◆ **What is being asked**:
An exact copy of the records is needed; please leave the images out.

+++

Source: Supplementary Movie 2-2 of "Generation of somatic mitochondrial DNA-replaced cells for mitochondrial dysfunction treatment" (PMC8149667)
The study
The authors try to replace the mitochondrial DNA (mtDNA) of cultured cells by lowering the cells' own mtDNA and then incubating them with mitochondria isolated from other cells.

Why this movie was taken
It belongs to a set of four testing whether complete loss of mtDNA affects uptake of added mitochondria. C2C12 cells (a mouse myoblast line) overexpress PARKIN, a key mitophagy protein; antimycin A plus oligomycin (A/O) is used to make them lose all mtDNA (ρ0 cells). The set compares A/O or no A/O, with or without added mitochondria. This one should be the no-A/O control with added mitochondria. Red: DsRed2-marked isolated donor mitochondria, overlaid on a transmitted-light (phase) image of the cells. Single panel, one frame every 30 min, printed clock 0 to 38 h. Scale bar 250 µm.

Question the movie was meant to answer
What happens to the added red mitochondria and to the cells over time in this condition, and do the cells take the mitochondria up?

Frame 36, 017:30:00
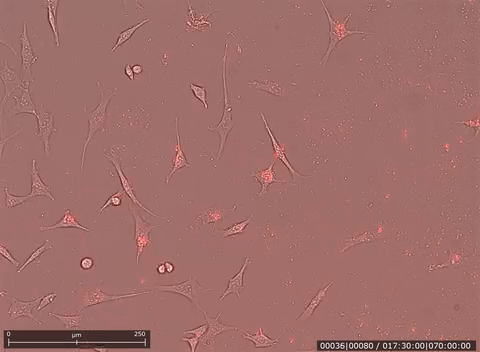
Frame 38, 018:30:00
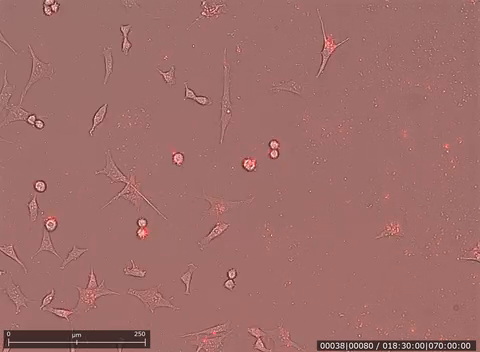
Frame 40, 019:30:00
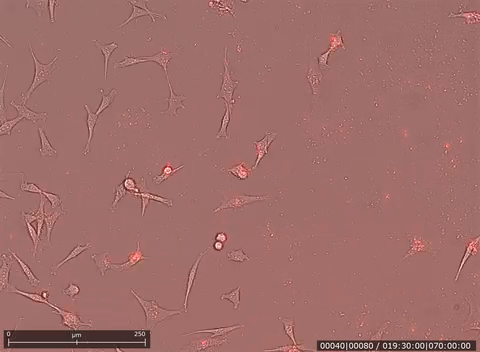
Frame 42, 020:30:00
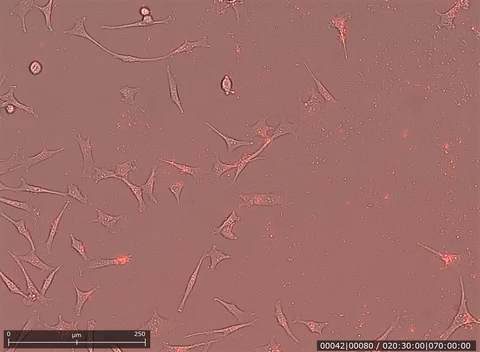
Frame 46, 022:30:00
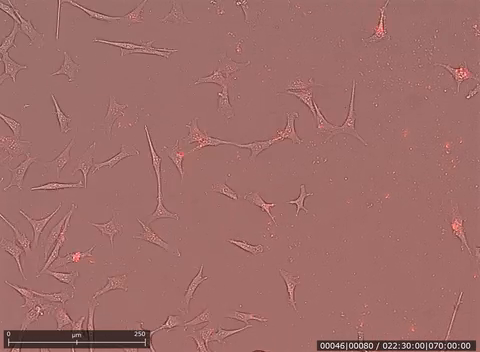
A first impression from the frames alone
Donor material is often inherited by mainly one daughter. At 18:30 nearly all the clump lies on one half of the doublet, and similar lopsided pairs appear at 19:30 and 30:30, while the pairs at 24:30-25:30 and 29:00-30:30 share their load. One aggregate cannot be split, but a dispersed load was also unequal at 22:30, so packing does not explain every case. Inference: one-sided surface attachment before rounding, biased endolysosome position or chance could act. For mtDNA replacement this would give a mosaic population whose mean dose hides a few highly loaded cells.

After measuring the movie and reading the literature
Donor mitochondria sometimes go mostly to one daughter
In one movie of muscle-precursor cells carrying added red mitochondria, 7 of 17 measured divisions left at least 80% of the red in one daughter cell and 5 of 17 shared it nearly evenly; two of the lopsided divisions were the same clump passing whole.

Two tests that the mechanism needs cannot be run here: surface against internal red (z-stacks, membrane dye) and a random-sharing test with the true particle number. The effect also could not be repeated in any of the 5 other movies opened. What follows is one movie, 17 divisions.

I found rounded pairs throughout the movie and used the no-mitochondria movie as null: 127 pairs gave essentially zero red, loaded pairs here about 1,000-7,100. Because pairs are only 8-10 pixels apart in compressed video, I relied on separated daughters. The richer daughter held at least 0.80 of the red in 7 of 17 divisions, 0.65-0.79 in 5 and less in 5. Of the seven, one is ambiguous, one borderline and two are the same clump, so five divisions from four loads are clear. The reader's named times hold. Repeat error is 0.11, two divisions changed strongly between frames, and daughter totals ranged 0.26-2.4 times the doublet.

The most telling case is the lower-left aggregate. It lies on bare dish for 12 frames, meets a dividing cell at f14 and is followed to f61. Three divisions pass with it left in one piece, and its red does not halve at f38 or f60. Its identity is least sure at f18, when two loaded cells meet, and at f46-52 it lies between cells and may change carrier. A single object held at the surface or trailing edge fits, but location is untested.

For the other loads, the cause stays open. The spread of shares equals about three equal units, with an interval up to 8.6 for nine strong loads outside this lineage. Outside it, 5 of 15 divisions reached 0.80; without the ambiguous and borderline cases, 3 of 13. About ten equal particles sharing at random could still give that (probability about 0.13); twenty fit poorly (about 0.01). Mothers showed 3-31 bright red maxima, and neither spread, compactness nor load predicted the split. One dispersed load went to one daughter at f44-46, but its two frames disagree. Active sorting is neither needed nor excluded.

Of the source paper I read text passages, the supplement text and Fig. 4, whose panel 4i shows this experiment. Nothing concerns daughters; large surface aggregates are described in untreated fibroblasts. The nearest paper opened shows uneven lysosome inheritance in a subset of divisions. What is new is only the cargo. The practical point is modest: in this movie red per cell was not a uniform dose, and a bright cell may carry one undivided clump.

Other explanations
1. Independent random sharing of about 10 or more equal particles: about 20%. With noise added, 10 units give a share >=0.8 in 10% of divisions and 20 units in 3.6%. Outside the clump lineage I saw 5 of 15. Dropping the ambiguous and the borderline case leaves 3 of 13, which 10 units would give with probability about 0.13 and 20 units about 0.01 (my arithmetic from a check rates). So about 10 units are NOT excluded; 20 fit poorly.
2. Active or polarised segregation of endolysosomes: about 8%. For: dispersed load at f44-46 and the upper cell at f39. Against: 5 of 17 shared nearly evenly; no endosome, centrosome or polarity marker.
3. Artefact (overlay, saturation, chroma blocks, box placement): under 5% for the strong cases, likely for weak or doublet-only ratios.
4. Wrong sister or uptake after division: possible in single cases (f46, f63) at 30-min steps; not for f38-39 or f39-41, where both daughters are followed.

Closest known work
Nearest opened: PMC8836802 (passages). Human neural stem cells inherit lysosomes unevenly in a subset of divisions (31 asymmetric, 124 symmetric in one set). Same mixed pattern; differs in being endogenous lysosomes with fate readout.
PMC4190914 (passages): internalisation of isolated DsRed2 mitochondria, time-lapse, positive cells gone within a week; no daughter sharing in the passages read.
PMC12829991 (passages): variance-based partition test against binomial in colon cells, with a cytoplasmic dye.
PMC8149667 (source, passages): surface aggregates in fibroblasts, no division analysis.
PMC8781846, PMC12807857, PMC12706016: seen only as abstracts (nanoparticle traffic through telophase bridges; unequal inheritance of own mitochondria).
Left as new: only the example of added isolated mitochondria, including one aggregate passed whole. From memory and unchecked: reports of uneven inheritance of nanoparticle-loaded endosomes; my searches did not retrieve them.

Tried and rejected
Doublet-stage ratios as main measure: rejected (chroma blur). Mother spread, compactness and load as predictors: no clear relation. First clump track jumped at about f19; redone from f36 both ways. Drug-treated movie: too few divisions. Fibroblast movie: dividing pairs mostly unloaded. Per-division binomial test with true particle number: not possible at this resolution. A first draft called the 19:30 pair a reader error; withdrawn, because the upper cell's daughters at f40 are 0.92.

+++

◆ **Answer box**:
Source: Supplementary Movie 2-2 of "Generation of somatic mitochondrial DNA-replaced cells for mitochondrial dysfunction treatment" (PMC8149667)
The study
The authors try to replace the mitochondrial DNA (mtDNA) of cultured cells by lowering the cells' own mtDNA and then incubating them with mitochondria isolated from other cells.

Why this movie was taken
It belongs to a set of four testing whether complete loss of mtDNA affects uptake of added mitochondria. C2C12 cells (a mouse myoblast line) overexpress PARKIN, a key mitophagy protein; antimycin A plus oligomycin (A/O) is used to make them lose all mtDNA (ρ0 cells). The set compares A/O or no A/O, with or without added mitochondria. This one should be the no-A/O control with added mitochondria. Red: DsRed2-marked isolated donor mitochondria, overlaid on a transmitted-light (phase) image of the cells. Single panel, one frame every 30 min, printed clock 0 to 38 h. Scale bar 250 µm.

Question the movie was meant to answer
What happens to the added red mitochondria and to the cells over time in this condition, and do the cells take the mitochondria up?

Frame 36, 017:30:00
Frame 38, 018:30:00
Frame 40, 019:30:00
Frame 42, 020:30:00
Frame 46, 022:30:00
A first impression from the frames alone
Donor material is often inherited by mainly one daughter. At 18:30 nearly all the clump lies on one half of the doublet, and similar lopsided pairs appear at 19:30 and 30:30, while the pairs at 24:30-25:30 and 29:00-30:30 share their load. One aggregate cannot be split, but a dispersed load was also unequal at 22:30, so packing does not explain every case. Inference: one-sided surface attachment before rounding, biased endolysosome position or chance could act. For mtDNA replacement this would give a mosaic population whose mean dose hides a few highly loaded cells.

After measuring the movie and reading the literature
Donor mitochondria sometimes go mostly to one daughter
In one movie of muscle-precursor cells carrying added red mitochondria, 7 of 17 measured divisions left at least 80% of the red in one daughter cell and 5 of 17 shared it nearly evenly; two of the lopsided divisions were the same clump passing whole.

Two tests that the mechanism needs cannot be run here: surface against internal red (z-stacks, membrane dye) and a random-sharing test with the true particle number. The effect also could not be repeated in any of the 5 other movies opened. What follows is one movie, 17 divisions.

I found rounded pairs throughout the movie and used the no-mitochondria movie as null: 127 pairs gave essentially zero red, loaded pairs here about 1,000-7,100. Because pairs are only 8-10 pixels apart in compressed video, I relied on separated daughters. The richer daughter held at least 0.80 of the red in 7 of 17 divisions, 0.65-0.79 in 5 and less in 5. Of the seven, one is ambiguous, one borderline and two are the same clump, so five divisions from four loads are clear. The reader's named times hold. Repeat error is 0.11, two divisions changed strongly between frames, and daughter totals ranged 0.26-2.4 times the doublet.

The most telling case is the lower-left aggregate. It lies on bare dish for 12 frames, meets a dividing cell at f14 and is followed to f61. Three divisions pass with it left in one piece, and its red does not halve at f38 or f60. Its identity is least sure at f18, when two loaded cells meet, and at f46-52 it lies between cells and may change carrier. A single object held at the surface or trailing edge fits, but location is untested.

For the other loads, the cause stays open. The spread of shares equals about three equal units, with an interval up to 8.6 for nine strong loads outside this lineage. Outside it, 5 of 15 divisions reached 0.80; without the ambiguous and borderline cases, 3 of 13. About ten equal particles sharing at random could still give that (probability about 0.13); twenty fit poorly (about 0.01). Mothers showed 3-31 bright red maxima, and neither spread, compactness nor load predicted the split. One dispersed load went to one daughter at f44-46, but its two frames disagree. Active sorting is neither needed nor excluded.

Of the source paper I read text passages, the supplement text and Fig. 4, whose panel 4i shows this experiment. Nothing concerns daughters; large surface aggregates are described in untreated fibroblasts. The nearest paper opened shows uneven lysosome inheritance in a subset of divisions. What is new is only the cargo. The practical point is modest: in this movie red per cell was not a uniform dose, and a bright cell may carry one undivided clump.

Other explanations
1. Independent random sharing of about 10 or more equal particles: about 20%. With noise added, 10 units give a share >=0.8 in 10% of divisions and 20 units in 3.6%. Outside the clump lineage I saw 5 of 15. Dropping the ambiguous and the borderline case leaves 3 of 13, which 10 units would give with probability about 0.13 and 20 units about 0.01 (my arithmetic from a check rates). So about 10 units are NOT excluded; 20 fit poorly.
2. Active or polarised segregation of endolysosomes: about 8%. For: dispersed load at f44-46 and the upper cell at f39. Against: 5 of 17 shared nearly evenly; no endosome, centrosome or polarity marker.
3. Artefact (overlay, saturation, chroma blocks, box placement): under 5% for the strong cases, likely for weak or doublet-only ratios.
4. Wrong sister or uptake after division: possible in single cases (f46, f63) at 30-min steps; not for f38-39 or f39-41, where both daughters are followed.

Closest known work
Nearest opened: PMC8836802 (passages). Human neural stem cells inherit lysosomes unevenly in a subset of divisions (31 asymmetric, 124 symmetric in one set). Same mixed pattern; differs in being endogenous lysosomes with fate readout.
PMC4190914 (passages): internalisation of isolated DsRed2 mitochondria, time-lapse, positive cells gone within a week; no daughter sharing in the passages read.
PMC12829991 (passages): variance-based partition test against binomial in colon cells, with a cytoplasmic dye.
PMC8149667 (source, passages): surface aggregates in fibroblasts, no division analysis.
PMC8781846, PMC12807857, PMC12706016: seen only as abstracts (nanoparticle traffic through telophase bridges; unequal inheritance of own mitochondria).
Left as new: only the example of added isolated mitochondria, including one aggregate passed whole. From memory and unchecked: reports of uneven inheritance of nanoparticle-loaded endosomes; my searches did not retrieve them.

Tried and rejected
Doublet-stage ratios as main measure: rejected (chroma blur). Mother spread, compactness and load as predictors: no clear relation. First clump track jumped at about f19; redone from f36 both ways. Drug-treated movie: too few divisions. Fibroblast movie: dividing pairs mostly unloaded. Per-division binomial test with true particle number: not possible at this resolution. A first draft called the 19:30 pair a reader error; withdrawn, because the upper cell's daughters at f40 are 0.92.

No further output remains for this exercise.